Please cite this article as: Mattelat N, Uebelacker R, Seppelt PC, Leistner D, Zeiher AM, Mas-Peiro S. Geriatric nutritional risk index associated to long-term prognosis and length of hospitalization in the contemporary transcatheter aortic valve replacement era. J Geriatr Cardiol 2026; 23(4): 235−245. DOI: 10.26599/1671-5411.2026.04.005.
Citation: Please cite this article as: Mattelat N, Uebelacker R, Seppelt PC, Leistner D, Zeiher AM, Mas-Peiro S. Geriatric nutritional risk index associated to long-term prognosis and length of hospitalization in the contemporary transcatheter aortic valve replacement era. J Geriatr Cardiol 2026; 23(4): 235−245. DOI: 10.26599/1671-5411.2026.04.005.

Geriatric nutritional risk index associated to long-term prognosis and length of hospitalization in the contemporary transcatheter aortic valve replacement era

  • BACKGROUND  Malnutrition is a common comorbidity in elderly patients with severe aortic valve stenosis undergoing transcatheter aortic valve replacement (TAVR). The geriatric nutritional risk index (GNRI), a validated and easy-to-use tool, has been previously associated with short/mid-term outcomes in such patients. This study aimed to confirm this association in the long-term in the contemporary TAVR era using new-generation devices and to evaluate its impact on length of hospitalization.
    METHODS  A total of 1090 consecutive patients aged ≥ 65 years undergoing TAVR between October 2015 and December 2021 at a single tertiary center were included. Patients were stratified into two groups based on baseline GNRI: the GNRI > 98 (low-risk) group and the GNRI ≤ 98 (moderate-to-high risk) group. The primary endpoint was all-cause mortality. Secondary endpoints included total length of hospitalization and length of intensive care unit stay. Kaplan-Meier curves and Cox regression models were used to assess survival differences and potential independent predictors.

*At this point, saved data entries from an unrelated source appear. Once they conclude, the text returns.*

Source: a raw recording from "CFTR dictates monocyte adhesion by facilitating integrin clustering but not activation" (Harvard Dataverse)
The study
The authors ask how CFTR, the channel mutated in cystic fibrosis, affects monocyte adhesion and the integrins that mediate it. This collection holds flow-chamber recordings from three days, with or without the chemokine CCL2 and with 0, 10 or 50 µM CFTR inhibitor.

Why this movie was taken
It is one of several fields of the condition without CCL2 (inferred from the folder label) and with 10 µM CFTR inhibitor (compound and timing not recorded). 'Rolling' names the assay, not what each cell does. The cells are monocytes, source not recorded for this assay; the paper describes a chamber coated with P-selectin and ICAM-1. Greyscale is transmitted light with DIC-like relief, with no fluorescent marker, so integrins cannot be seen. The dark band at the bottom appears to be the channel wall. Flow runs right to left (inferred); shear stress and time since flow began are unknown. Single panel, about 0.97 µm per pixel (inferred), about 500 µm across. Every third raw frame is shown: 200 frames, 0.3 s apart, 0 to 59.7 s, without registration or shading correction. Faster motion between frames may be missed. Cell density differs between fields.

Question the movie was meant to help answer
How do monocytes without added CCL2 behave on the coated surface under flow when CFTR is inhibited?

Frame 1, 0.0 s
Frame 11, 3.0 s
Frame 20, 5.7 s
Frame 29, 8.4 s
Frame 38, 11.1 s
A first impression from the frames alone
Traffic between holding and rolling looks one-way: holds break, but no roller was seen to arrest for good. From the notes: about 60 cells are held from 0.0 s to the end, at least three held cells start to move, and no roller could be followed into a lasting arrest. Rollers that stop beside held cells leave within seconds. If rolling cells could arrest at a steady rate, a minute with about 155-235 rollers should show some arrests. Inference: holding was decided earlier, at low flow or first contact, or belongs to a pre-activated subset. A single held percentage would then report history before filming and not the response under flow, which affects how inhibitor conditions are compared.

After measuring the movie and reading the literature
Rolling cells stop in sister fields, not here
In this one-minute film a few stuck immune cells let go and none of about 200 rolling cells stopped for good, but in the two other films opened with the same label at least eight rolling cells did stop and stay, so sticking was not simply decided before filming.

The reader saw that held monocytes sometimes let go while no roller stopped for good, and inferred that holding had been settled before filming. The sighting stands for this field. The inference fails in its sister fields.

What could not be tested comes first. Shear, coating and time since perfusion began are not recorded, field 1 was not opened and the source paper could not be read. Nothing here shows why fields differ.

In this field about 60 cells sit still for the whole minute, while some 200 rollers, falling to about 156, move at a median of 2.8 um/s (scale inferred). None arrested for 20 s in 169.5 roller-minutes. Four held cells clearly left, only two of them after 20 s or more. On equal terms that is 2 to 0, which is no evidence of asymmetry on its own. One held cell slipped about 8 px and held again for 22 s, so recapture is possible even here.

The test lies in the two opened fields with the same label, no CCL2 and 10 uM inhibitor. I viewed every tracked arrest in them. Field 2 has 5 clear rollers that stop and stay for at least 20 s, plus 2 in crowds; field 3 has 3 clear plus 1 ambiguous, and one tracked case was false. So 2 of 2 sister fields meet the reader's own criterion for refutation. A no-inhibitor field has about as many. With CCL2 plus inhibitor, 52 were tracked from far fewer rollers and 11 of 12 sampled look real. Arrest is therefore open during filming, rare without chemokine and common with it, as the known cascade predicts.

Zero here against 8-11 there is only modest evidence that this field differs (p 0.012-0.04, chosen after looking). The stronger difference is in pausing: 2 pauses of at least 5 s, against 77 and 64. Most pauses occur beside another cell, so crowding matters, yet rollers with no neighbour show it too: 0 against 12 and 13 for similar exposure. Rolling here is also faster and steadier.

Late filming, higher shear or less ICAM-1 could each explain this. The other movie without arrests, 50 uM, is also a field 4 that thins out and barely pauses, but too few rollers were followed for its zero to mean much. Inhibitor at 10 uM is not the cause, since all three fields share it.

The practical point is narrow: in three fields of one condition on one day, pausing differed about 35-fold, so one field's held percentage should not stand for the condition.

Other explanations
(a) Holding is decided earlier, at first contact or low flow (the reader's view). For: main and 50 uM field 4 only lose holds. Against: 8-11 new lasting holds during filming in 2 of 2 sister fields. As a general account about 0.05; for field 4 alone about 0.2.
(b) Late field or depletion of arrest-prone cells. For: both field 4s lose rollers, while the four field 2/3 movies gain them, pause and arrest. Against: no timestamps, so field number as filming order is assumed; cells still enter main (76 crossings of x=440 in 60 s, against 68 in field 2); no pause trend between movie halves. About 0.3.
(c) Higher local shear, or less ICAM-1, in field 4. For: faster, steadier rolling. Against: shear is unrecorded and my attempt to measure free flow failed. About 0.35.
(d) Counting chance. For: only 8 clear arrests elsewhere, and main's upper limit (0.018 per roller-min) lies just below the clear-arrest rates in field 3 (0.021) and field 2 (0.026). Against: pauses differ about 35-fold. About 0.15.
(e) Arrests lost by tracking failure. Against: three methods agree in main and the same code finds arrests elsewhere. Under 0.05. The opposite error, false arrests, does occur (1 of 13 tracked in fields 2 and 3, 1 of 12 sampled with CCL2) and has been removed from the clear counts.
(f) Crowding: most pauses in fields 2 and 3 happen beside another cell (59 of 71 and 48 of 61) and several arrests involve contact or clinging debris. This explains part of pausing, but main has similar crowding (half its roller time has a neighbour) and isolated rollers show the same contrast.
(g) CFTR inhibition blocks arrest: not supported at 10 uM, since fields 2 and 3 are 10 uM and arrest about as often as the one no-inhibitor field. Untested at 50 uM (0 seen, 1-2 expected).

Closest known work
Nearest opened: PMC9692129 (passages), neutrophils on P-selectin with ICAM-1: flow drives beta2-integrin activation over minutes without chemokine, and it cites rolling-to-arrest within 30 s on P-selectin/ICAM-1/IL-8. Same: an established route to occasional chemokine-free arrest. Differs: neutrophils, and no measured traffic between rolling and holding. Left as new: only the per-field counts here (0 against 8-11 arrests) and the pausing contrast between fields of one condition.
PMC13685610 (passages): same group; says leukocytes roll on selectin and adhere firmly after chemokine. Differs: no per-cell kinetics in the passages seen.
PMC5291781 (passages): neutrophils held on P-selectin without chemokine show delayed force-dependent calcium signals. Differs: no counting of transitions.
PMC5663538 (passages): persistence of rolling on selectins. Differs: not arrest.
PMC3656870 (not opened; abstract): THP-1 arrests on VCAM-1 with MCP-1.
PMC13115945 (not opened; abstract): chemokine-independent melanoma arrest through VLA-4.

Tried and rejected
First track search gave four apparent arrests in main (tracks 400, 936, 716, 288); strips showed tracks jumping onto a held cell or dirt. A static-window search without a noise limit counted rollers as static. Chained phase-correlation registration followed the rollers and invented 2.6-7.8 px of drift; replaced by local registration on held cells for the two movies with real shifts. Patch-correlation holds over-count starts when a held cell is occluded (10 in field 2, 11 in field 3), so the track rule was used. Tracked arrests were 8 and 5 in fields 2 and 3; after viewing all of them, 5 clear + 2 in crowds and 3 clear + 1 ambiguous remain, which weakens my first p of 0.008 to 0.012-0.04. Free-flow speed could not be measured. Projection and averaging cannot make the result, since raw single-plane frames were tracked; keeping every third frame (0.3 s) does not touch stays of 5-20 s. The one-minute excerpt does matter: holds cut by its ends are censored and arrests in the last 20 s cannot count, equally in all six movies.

    RESULTS  Patients with GNRI ≤ 98 had significantly higher cumulative mortality rates at all evaluated time points compared to patients with GNRI > 98 (30-day: 6.9% vs. 2.7%, 1-year: 39.1% vs. 11.4%, 5-year: 67.3% vs. 53.2%, all P < 0.05). A multivariable Cox regression analysis showed that GNRI was an independent predictor of long-term mortality (up to five years) after adjusting for clinical, echocardiographic and laboratory parameters (HR = 0.94, 95% CI: 0.92-0.96, P < 0.001), with an increasing effect over time. The impact of GNRI on clinical outcomes was observed in patients in all three EuroSCORE II categories (low risk, intermediate risk, and high risk). Total hospitalization and intensive care unit stays were longer in patients with GNRI ≤ 98 8 (6-13) days vs. 7 (5-9) days, P < 0.001 and 3 (2-5) days vs. 2 (2-4) days, P < 0.001, respectively.

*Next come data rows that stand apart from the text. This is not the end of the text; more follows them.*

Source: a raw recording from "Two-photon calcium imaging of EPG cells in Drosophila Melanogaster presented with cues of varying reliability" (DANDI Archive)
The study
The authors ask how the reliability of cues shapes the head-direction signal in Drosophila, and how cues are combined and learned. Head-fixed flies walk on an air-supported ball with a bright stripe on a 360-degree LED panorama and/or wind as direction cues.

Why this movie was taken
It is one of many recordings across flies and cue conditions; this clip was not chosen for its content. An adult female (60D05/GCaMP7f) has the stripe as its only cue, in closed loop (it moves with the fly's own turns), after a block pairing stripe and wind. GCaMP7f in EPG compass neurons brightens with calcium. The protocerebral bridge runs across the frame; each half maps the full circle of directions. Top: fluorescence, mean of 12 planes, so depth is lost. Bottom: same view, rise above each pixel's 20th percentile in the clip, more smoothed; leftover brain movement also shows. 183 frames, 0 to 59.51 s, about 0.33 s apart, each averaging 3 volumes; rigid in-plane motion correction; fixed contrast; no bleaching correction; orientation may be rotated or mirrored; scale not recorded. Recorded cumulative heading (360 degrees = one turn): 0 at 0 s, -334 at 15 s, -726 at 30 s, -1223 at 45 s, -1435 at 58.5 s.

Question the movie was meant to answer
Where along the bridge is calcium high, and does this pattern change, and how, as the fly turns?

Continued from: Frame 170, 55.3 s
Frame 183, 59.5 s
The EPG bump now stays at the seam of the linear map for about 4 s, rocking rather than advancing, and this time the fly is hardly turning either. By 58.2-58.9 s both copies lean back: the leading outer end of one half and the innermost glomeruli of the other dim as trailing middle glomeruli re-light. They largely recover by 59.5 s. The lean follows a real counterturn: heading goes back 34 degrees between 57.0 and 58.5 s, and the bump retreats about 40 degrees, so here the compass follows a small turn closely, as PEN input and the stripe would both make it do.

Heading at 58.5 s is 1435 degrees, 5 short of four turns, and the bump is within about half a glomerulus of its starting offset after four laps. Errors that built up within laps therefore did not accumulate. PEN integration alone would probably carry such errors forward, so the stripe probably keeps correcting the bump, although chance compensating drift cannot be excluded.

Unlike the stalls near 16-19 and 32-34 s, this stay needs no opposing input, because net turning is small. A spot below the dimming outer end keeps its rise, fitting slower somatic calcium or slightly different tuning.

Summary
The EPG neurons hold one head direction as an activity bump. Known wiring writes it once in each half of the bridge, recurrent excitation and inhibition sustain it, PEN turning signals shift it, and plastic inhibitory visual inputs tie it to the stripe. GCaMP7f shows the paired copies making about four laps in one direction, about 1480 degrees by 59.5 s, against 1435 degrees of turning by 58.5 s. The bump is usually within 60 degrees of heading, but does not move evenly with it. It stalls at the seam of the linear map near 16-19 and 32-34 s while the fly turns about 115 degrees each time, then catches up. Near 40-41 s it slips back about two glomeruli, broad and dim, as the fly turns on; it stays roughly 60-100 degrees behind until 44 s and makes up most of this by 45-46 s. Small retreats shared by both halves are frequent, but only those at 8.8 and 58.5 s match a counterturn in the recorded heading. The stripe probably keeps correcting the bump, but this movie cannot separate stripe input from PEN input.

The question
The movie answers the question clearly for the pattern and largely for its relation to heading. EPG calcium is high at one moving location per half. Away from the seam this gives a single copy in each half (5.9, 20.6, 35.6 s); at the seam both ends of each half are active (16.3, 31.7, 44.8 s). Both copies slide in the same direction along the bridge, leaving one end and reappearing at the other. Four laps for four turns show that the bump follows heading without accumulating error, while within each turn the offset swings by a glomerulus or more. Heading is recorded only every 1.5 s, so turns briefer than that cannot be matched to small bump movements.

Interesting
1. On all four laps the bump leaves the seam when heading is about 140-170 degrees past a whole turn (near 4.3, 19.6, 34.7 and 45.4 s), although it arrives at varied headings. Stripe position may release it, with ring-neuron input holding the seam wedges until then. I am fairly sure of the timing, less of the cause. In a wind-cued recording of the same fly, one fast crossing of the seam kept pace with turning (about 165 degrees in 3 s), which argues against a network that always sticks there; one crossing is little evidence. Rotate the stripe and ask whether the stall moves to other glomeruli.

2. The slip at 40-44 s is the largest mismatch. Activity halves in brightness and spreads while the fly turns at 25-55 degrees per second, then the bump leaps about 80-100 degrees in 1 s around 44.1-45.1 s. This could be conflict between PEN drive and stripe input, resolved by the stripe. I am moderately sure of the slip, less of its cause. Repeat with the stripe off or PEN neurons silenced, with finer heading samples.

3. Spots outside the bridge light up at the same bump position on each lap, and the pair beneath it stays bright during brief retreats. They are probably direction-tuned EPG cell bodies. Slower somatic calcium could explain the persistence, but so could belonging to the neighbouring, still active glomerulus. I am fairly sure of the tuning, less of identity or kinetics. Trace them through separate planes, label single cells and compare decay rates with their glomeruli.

    CONCLUSIONS  In this large European cohort, GNRI was confirmed to be an independent predictor for long-term mortality up to five years in the contemporary era of TAVR use with new-generation devices. Hospital stay was longer in patients with lower GNRI. This easy-to-use index could play a valuable role in the preprocedural assessment of patients undergoing TAVR and studies to explore the use of nutritional preprocedural optimization of patients with low GNRI values are warranted.